Elena had flinched but then she seemed to gather her courage to answer him with spirit. “I know you’ll never forgive me,” she said. “You were always pitiless. But Rufio wasn’t like you. He was generous and kind, and he would have forgiven me.”
“What man forgives the woman who kills him?” Maurizio demanded.
“I didn’t kill Rufio,” Elena said emotionally.
“You knew he was suicidal and you let him die.”
“But I didn’t know.”
“In his last letter to me, he said he’d told you—”
“It’s not true,” Elena cried.
“Rufio was never a liar. He said he told you and I believe him. No doubt you had your own reasons for keeping silent.”
“If I’d known, I would have tried to stop him, I swear it,” Elena cried. “I’d never have hurt Rufio. I—I…” she checked herself.
“Surely you won’t dare to say you loved him?” Maurizio jeered.
“I—I was very fond of him,” Elena faltered. “He was a dear boy. When he started flirting with me, I thought it was just a game.”
“As it was to you.”
“I never knew he took it so seriously until—until it was too late. Oh, God!” Elena buried her face in her hands and wept. Terri put her arms around her, and Elena instinctively turned toward her.
But Maurizio didn’t soften. “What a pretty performance!” he said harshly. “But my brother still lies buried in that marble because you were heartless.”
“If there was anything I could do to bring him back…” Elena sobbed. “But I c
an’t—I can’t.”
“No, you can’t,” Maurizio agreed. “And so events must take their course, contessa.”
Elena looked up imploringly but Maurizio’s expression was stony. With a little cry, she turned and fled. Terri didn’t try to follow her. She would comfort Elena later. First, she had unfinished business to take care of.
Maurizio glowered at Terri. “You shouldn’t have done that,” he said. “Do you think you’ve made things any better?”
“I’ve forced you out into the open where at least she can see you working against her.”
“Just how open do you mean to be? Are you going to tell her who you are?”
She took a long breath. “I don’t know. I sometimes wonder if she guesses.”
He nodded. “Perhaps she doesn’t want to know. You’re as much of a threat to her as I am—as Rufio was.”
“At any rate, you must see now that she’s not as heartless as you thought.
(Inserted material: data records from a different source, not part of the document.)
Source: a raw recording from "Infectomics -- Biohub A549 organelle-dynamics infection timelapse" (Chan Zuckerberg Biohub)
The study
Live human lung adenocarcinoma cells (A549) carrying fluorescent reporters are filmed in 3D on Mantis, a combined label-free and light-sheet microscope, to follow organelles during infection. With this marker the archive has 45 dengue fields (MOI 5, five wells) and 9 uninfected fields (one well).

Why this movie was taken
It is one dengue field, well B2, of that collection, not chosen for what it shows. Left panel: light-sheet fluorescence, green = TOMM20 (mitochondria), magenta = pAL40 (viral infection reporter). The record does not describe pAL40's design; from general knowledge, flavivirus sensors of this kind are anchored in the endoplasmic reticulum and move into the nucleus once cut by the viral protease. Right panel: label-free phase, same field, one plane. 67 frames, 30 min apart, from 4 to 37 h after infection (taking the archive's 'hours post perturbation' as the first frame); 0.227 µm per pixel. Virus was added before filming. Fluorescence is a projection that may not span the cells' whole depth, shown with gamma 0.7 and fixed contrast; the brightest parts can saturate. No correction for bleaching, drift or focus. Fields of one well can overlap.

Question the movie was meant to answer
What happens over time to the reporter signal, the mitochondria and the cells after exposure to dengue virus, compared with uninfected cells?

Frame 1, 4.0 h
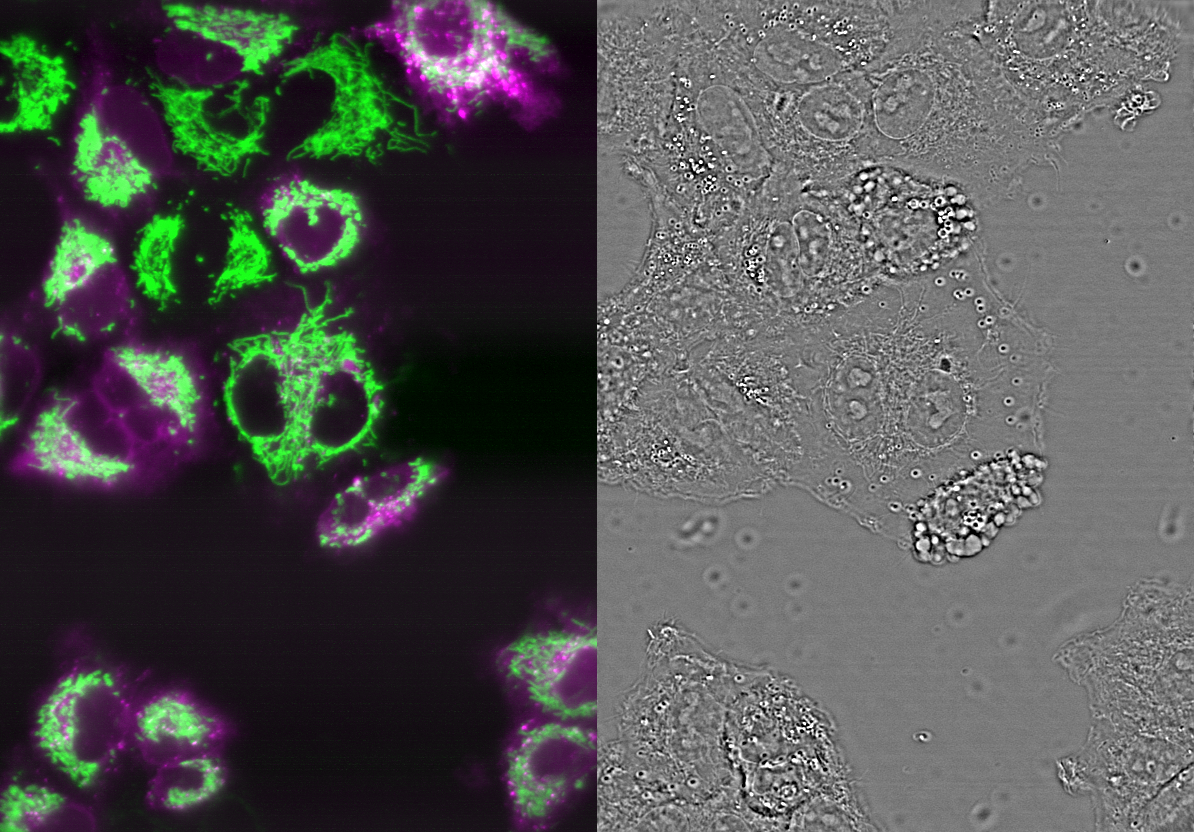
These A549 lung epithelial cells grow as flat islands with thin lamellipodia spreading over the bare substrate. TOMM20, a receptor of the outer mitochondrial membrane's import machinery, outlines the mitochondria, whose balance of fusion and fission sets whether they form long tubules or short pieces. Dengue enters by endocytosis, translates its genome at the ER and replicates on remodelled ER membranes. If pAL40 is an ER-anchored sensor of the usual kind, viral protease would free it to enter the nucleus, so nuclear accumulation is the change to look for.

At 4 h most cells look healthy: they are spread, with intact nuclei and nucleoli, and tubular mitochondria cluster around or beside the nucleus. In the large cell that appears binucleate, the network wraps both nuclei and sends long tubules outward. pAL40 varies greatly from cell to cell, probably reflecting uneven expression. It is mostly cytoplasmic, in places granular, but several nuclei already carry a faint haze, so each cell needs its own baseline. Two compact cells are covered in blebs or vesicles, and their mitochondria look shorter or thicker. Dengue proteins usually build up later than this, so these cells were probably stressed for another reason. Infection is not yet evident.

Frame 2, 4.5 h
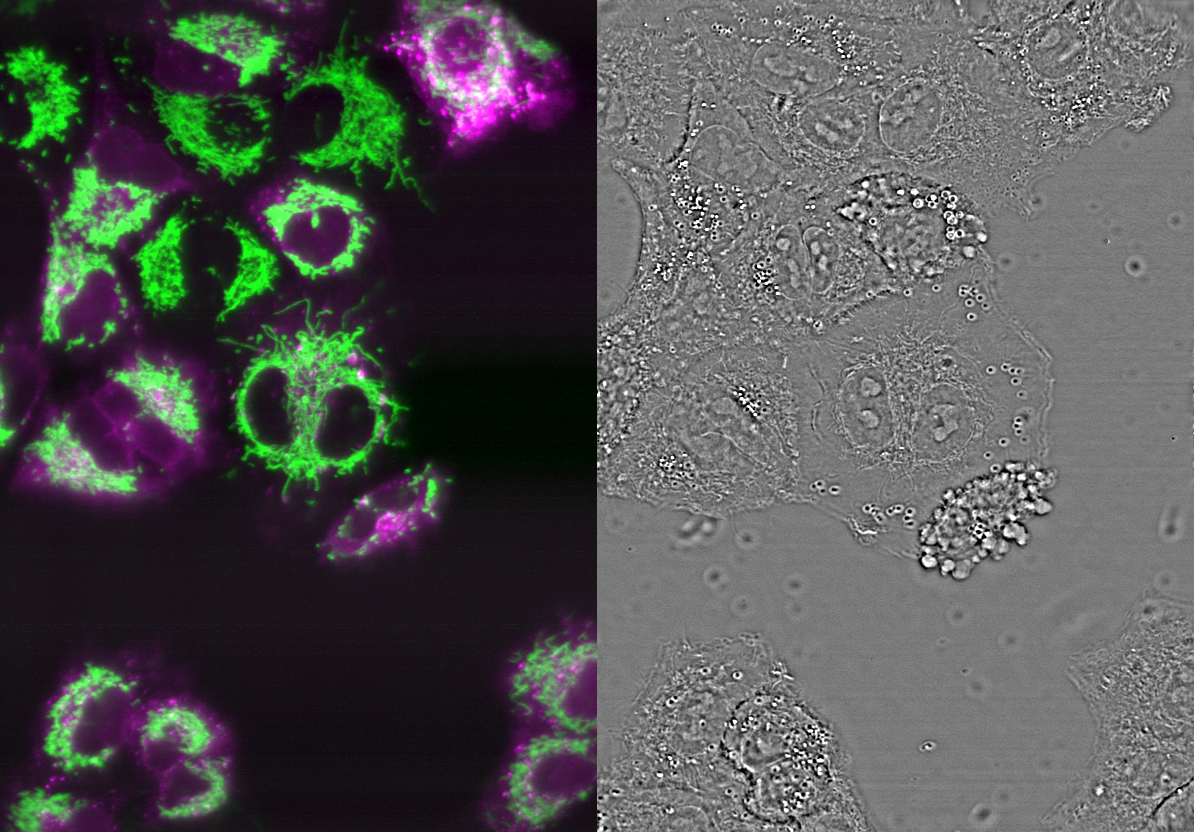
The cells are remodelling their mitochondria without any sign yet of the reporter being switched by infection. In the large binucleate cell, the TOMM20 network still encloses both nuclei, but its outer tubules have taken up new positions and several long ones now reach into the surrounding cytoplasm. Mitochondria are normally carried along microtubules by motors while fusing and dividing, which would produce this within half an hour; frames this far apart cannot separate transport from fusion. The tubules remain long, so there is no general fragmentation.

pAL40 shows no clear nuclear gain. The binucleate cell's nuclei stay dark while a few bright puncta lie beside one of them, perhaps ER clumps or lysosomes. In the neighbouring pair, pAL40 also traces thin lines at the nuclear borders, fitting a membrane-anchored sensor. The two blebbed cells remain attached and their blebs have rearranged, so they are stressed but not visibly lysed.

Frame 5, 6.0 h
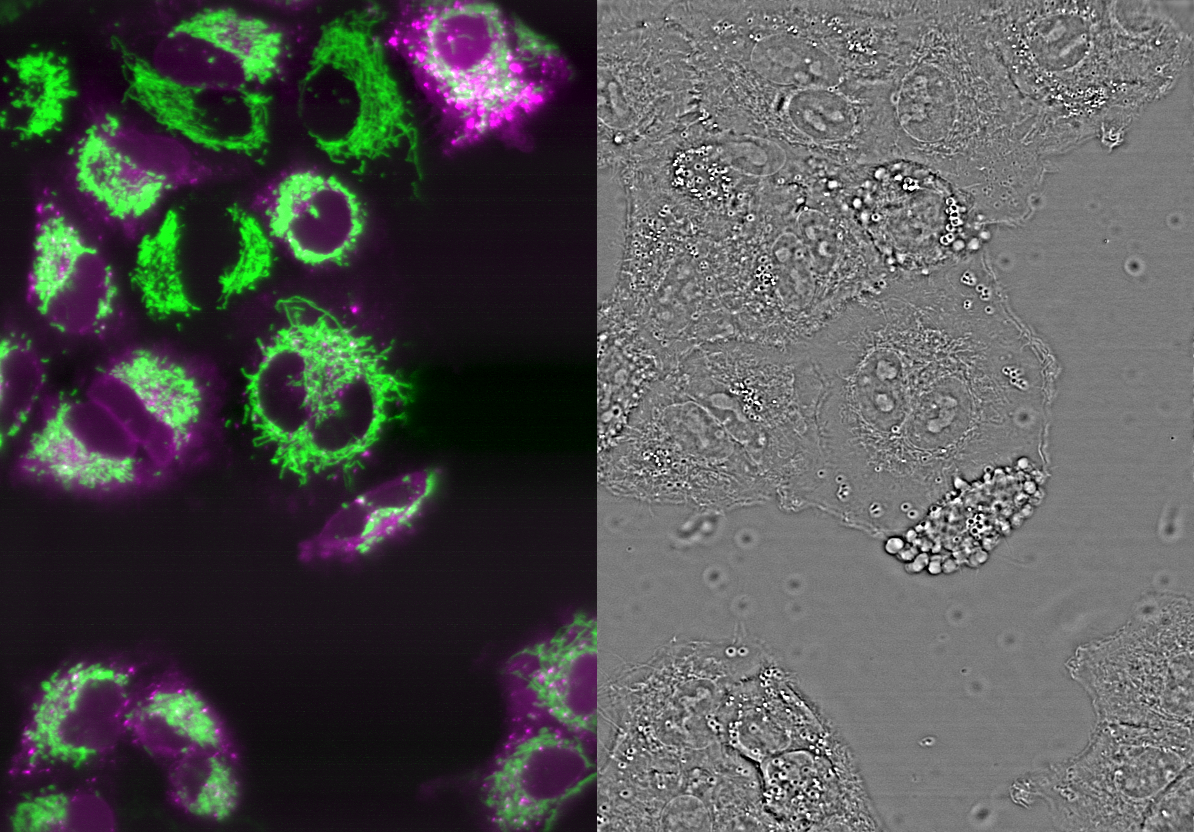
The cells are repositioning their mitochondria as they change shape, still with no convincing reporter switch. At the island's left edge, two cells' TOMM20 networks, which ran together at 4.5 h, part by 5 h, and the upper cell's mitochondria then gather into a crescent beside its nucleus. The cells were probably only overlapping, so this need not mean that a shared network was cut. In two cells farther up the island, mitochondria line up as long, parallel tubules, probably along microtubules as the cells stretch. The binucleate cell draws in most of its radiating tubules, leaving a looped bundle on one side; its network stays tubular.

The blebbed cells are still holding on: one keeps a compact TOMM20 ring around its nucleus, while the other's scattered pieces gather along one side. pAL40 haze looks clearer in some nuclei, including that of the brightest cell, but no nucleus clearly outshines its cytoplasm, and shape or focal depth could explain this. The binucleate cell's nuclei stay dark.

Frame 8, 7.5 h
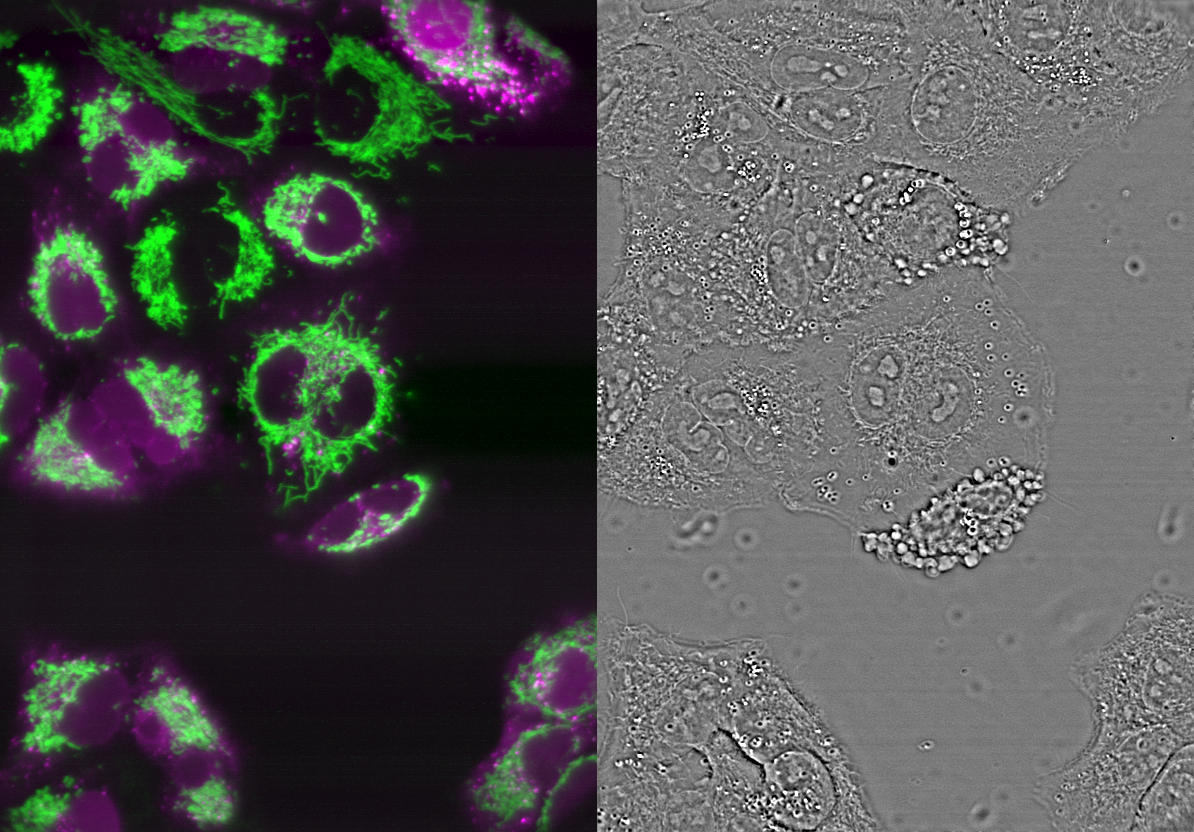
The cells are making their first shift of pAL40 into nuclei. In the brightest cell, at the island's upper edge, the nucleus gains signal stepwise until it rivals or exceeds much of its cytoplasm, although bright perinuclear patches and peripheral puncta remain. In the neighbouring pair, nuclear signal has risen by about half or more since 4 h while the cytoplasm around it has dropped, and the lines at the nuclear borders become less distinct. Even the binucleate cell's nuclei carry about twice their 4 h signal, though they remain darker than the cytoplasm between them. Gain in nuclei with loss from cytoplasm is what cutting a membrane-anchored sensor would give. A similar ER-anchored dengue reporter began moving at about 8 h in other cells [PMC9640912], so the timing is plausible; cell shape or focal depth could still contribute, and a lasting rise is needed.

Mitochondria in these cells show no collapse. One upper cell stretches its tubules into a long parallel bundle, its neighbour sends tubules toward the island's free edge, and the binucleate cell extends them again, reversing its earlier retraction. This reads as ordinary transport and spreading. The lower blebbed cell's mitochondria now line both sides of its nucleus, so it is still remodelling rather than dying.

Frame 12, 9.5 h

She’s truly sorry about Rufio’s death.”
“Then she should have prevented it when she had the chance.”
“But you heard her say—”
“Yes, I heard her and I didn’t believe a word of it. Such a pretty performance, including flowers for effect.” Maurizio began to strip away the flowers Elena had placed in the urn, but Terri seized his hands.
“Stop it!” she said fiercely. “She meant well, but you’re so eaten up with hate and mistrust that you can’t see anyone straight.”
“I thought I saw you straight,” he retorted. “But now I see you siding with my enemy.”
“I’m not siding with your enemy, Maurizio. I am your enemy. I thought I loved you, but now I see there’s no one there to love, just a shell with nothing inside but revenge. I thought you loved me, but you can’t love anyone.”
He flinched as if she’d struck him. “Have you finished?” he demanded coldly.
“Yes, except for this. Find my brother and restore him to me safely. Otherwise, I’ll remember the lesson you’ve taught me about vendetta.”
She turned and ran away from him. A public motor boat had arrived at the landing stage and she hurried onto it. As it drew away into the lagoon, she saw Maurizio emerge, looking for her. She watched as the distance between them grew. In her morbid state, that growing width of water seemed symbolic. Her heart felt like lead within her but her jaw was set. She would not let herself weaken now.